Thomashoff: In früheren Zeiten hat es generell – und so auch in Erziehungsbelange – einen breiteren Konsens darüber gegeben, was richtig oder falsch ist. Kollektives Erziehen kommt etwa in Gesellschaften, in denen Großfamilien noch eine größere Rolle spielen, bei manchen Naturvölkern etwa, mehr Bedeutung zu. Unsere westlichen Gesellschaften stellen jedoch das Individuum in den Vordergrund, und damit ist auch die Freiheit verbunden, Lebensentwürfe verschieden zu gestalten.
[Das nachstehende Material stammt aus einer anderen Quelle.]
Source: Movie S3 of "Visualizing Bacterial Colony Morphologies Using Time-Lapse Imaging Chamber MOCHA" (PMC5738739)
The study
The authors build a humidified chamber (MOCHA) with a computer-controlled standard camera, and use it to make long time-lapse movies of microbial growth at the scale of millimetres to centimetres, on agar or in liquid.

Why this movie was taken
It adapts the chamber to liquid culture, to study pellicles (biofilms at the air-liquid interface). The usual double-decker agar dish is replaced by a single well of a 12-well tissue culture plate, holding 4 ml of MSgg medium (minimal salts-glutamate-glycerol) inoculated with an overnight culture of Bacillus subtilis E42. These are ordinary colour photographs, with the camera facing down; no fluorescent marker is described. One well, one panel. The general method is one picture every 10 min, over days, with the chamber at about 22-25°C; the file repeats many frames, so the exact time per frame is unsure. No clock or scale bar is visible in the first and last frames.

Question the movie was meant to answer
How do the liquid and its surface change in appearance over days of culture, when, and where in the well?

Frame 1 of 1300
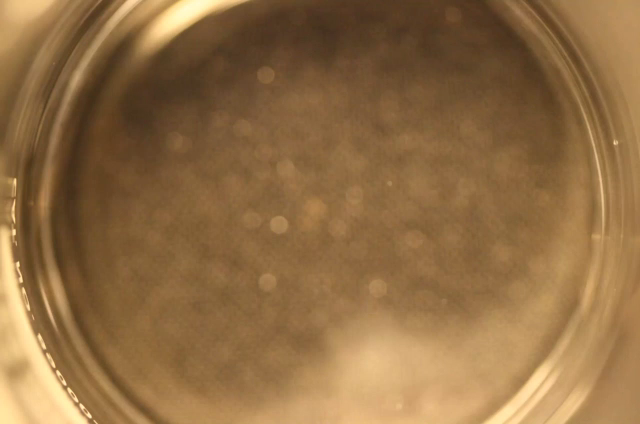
The well holds a still culture of Bacillus subtilis with one open face to the air, and the experiment asks when and where its cells turn that face into a pellicle. In MSgg the cells feed on glycerol and glutamate. In other work on B. subtilis, respiring cells deplete oxygen in the liquid below the surface, and flagellated swimmers gather near the air. As the phosphorylated regulator Spo0A rises, SinI blocks the repressor SinR, so part of the population makes exopolysaccharide and TasA fibres, which bind chains of cells into a sheet; BslA adds a water-repellent coat. Growth within the fixed wall can then compress and buckle the sheet into wrinkles. How closely E42 follows this programme is for the movie to show.

Now the population is probably still sparse and dispersed, adapting from the overnight culture to minimal medium. The liquid looks thin enough to see through to soft, defocused background, and no continuous skin, wrinkle or growth ring interrupts the surface or lines the wall. The scattered round blurs are out-of-focus specks, not colonies. Single cells are far below this resolution, so the frame rules out a mature pellicle but cannot exclude early division, swimming or a very thin surface layer.

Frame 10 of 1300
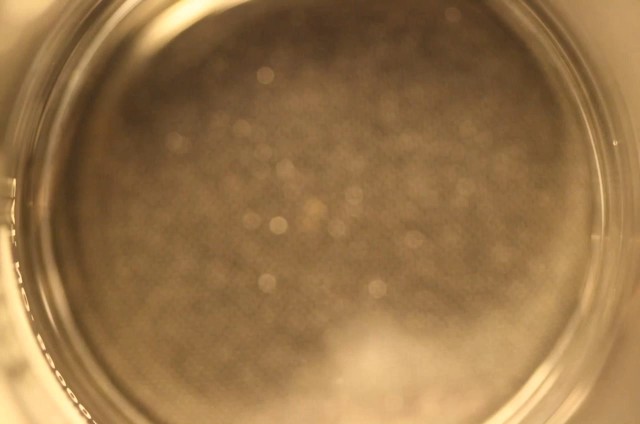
The culture shows no visible step toward a pellicle yet, as expected if the cells are still in lag or have had time for about one division at most. If each frame were a separate 10-min picture, this stretch would last about 90 min, and less with repeated frames. At 22-25°C in minimal medium, B. subtilis probably needs longer than that to retool its metabolism for glycerol and glutamate and multiply enough to cloud 4 ml.

The liquid stays as see-through as before, with only flicker-sized shifts in tone, and neither the open surface nor the wall contact line gains a film or ring. The soft round blurs keep their places, so they are probably fixed to the plate or lie beneath it; floating cell clumps would be expected to drift. Swimming, early division and the first matrix gene expression could all be under way unseen.

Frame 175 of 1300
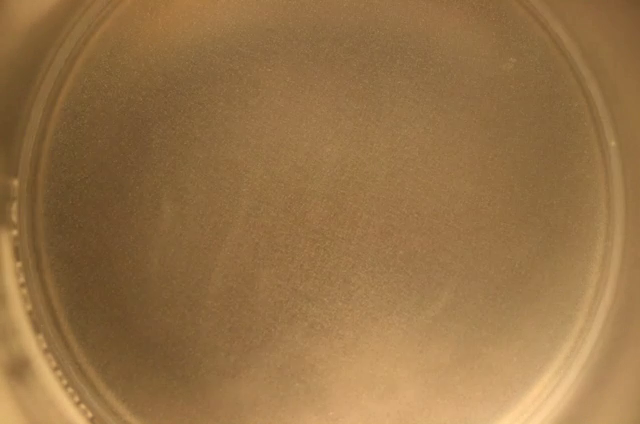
The culture has moved from swimming to settling at its surface. Turbidity rises first, probably from cell division: the fixed round blurs start to fade about 9 h in at the 10-min schedule, consistent with their lying beneath the culture. Pale bands about 0.4-0.6 mm wide appear at about 12 h, multiply and change position between pictures, so they are streams of dense cells, not wrinkles in a sheet. In other B. subtilis pellicle cultures, similar 0.4-mm streaks are mostly cells expressing flagellin and are missing from non-swimming and non-chemotactic mutants (PMC6499031). Oxygen-seeking bioconvection is therefore more likely here than thermal flow alone.

By now, at about 29 h, the streaks have almost gone and a fine grain covers the open surface nearly to the wall. Cells have probably formed clusters or chains at the interface, an early pellicle. Switching from flagella to matrix would fit the loss of streams, but the blurs have also vanished, so a cloudy surface could hide flow below. The bright meniscus glint has dulled; in that study the meniscus flattens at this stage, probably through surfactin, although turbidity alone could dim it. The grain arises across the well, and no wrinkles show yet.

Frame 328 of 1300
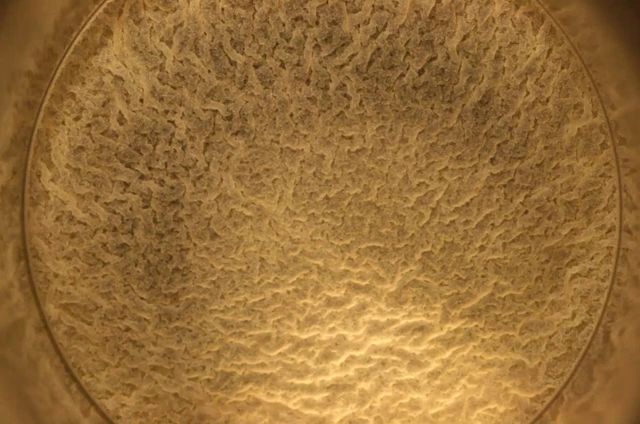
The surface cells have turned the grainy film into a continuous, buckled pellicle, and the whole sheet shifts sideways as it forms. Fine wrinkles, spaced about 0.35-0.4 mm, appear around the centre and on one side of it, then about 2 h later on the opposite side, with no front spreading from the wall. They lengthen and join into a network, then coarsen to about 0.4-0.55 mm with dark creases. Meanwhile the folds travel together toward the side that wrinkled first, by about 1.7 mm at the centre (taking the well as 22 mm wide) and hardly at all beside the wall. The shift is fastest at first and nearly stops by the end. A cohesive sheet held at its edge would move like this. Ahead of the shift, folds lie across it, as squeezing should make them; behind it, they run more nearly along it, as in a stretched sheet.

Cells in the film are probably dividing and secreting exopolysaccharide and TasA, so the confined sheet buckles; faster growth on one side could push it across, though flow below is possible. In floating elastic films, thicker or stiffer sheets form wider wrinkles, so coarsening suggests added biomass and matrix. The texture outside the rim mirrors the film just inside, so it is a reflection in the bare wall. Film has not visibly climbed the wall, as it does in some other pellicles (PMC6499031).

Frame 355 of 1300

Insofern ist es folgerichtig, dass es jedem selbst überlassen ist, seine Kinder nach eigenem Gutdünken zu erziehen.
Wo liegen die Grenzen für allfälliges Zurechtweisen fremder Kinder?
Thomashoff: Aggressive Beschimpfungen sind auf jeden Fall unangemessen, und natürlich auch Handgreiflichkeiten. Im Endeffekt geht es beim Erziehen immer ums Vorleben. Dazu gehört auch das konstruktive Lösen von Konflikten. Zum Beispiel, indem wir klare Worte dafür finden, dass wir zwar anderer Ansicht sind, aber dennoch das Recht des anderen auf seine eigene Erziehungsvorstellungen respektieren.
Erziehung ist keine Leistungsshow!
Hans-Otto Thomashoff, Psychoanalytiker und Autor, www.thomashoff.de
Was gilt denn, wenn Kinder bei anderen zu Besuch sind?
Thomashoff: In meinem Haus gelten meine Regeln. Also auch für Gästekinder. Am Spielplatz oder im Park gilt ebenfalls mein Erziehungsmaßstab, wenn ich gerade Aufsichtsperson für andere Kinder bin.
Ist unser Hirn darauf programmiert, eigene Kinder grundsätzlich in Schutz zu nehmen – sogar dann, wenn wir deren Verhalten insgeheim selbst nicht gut heißen?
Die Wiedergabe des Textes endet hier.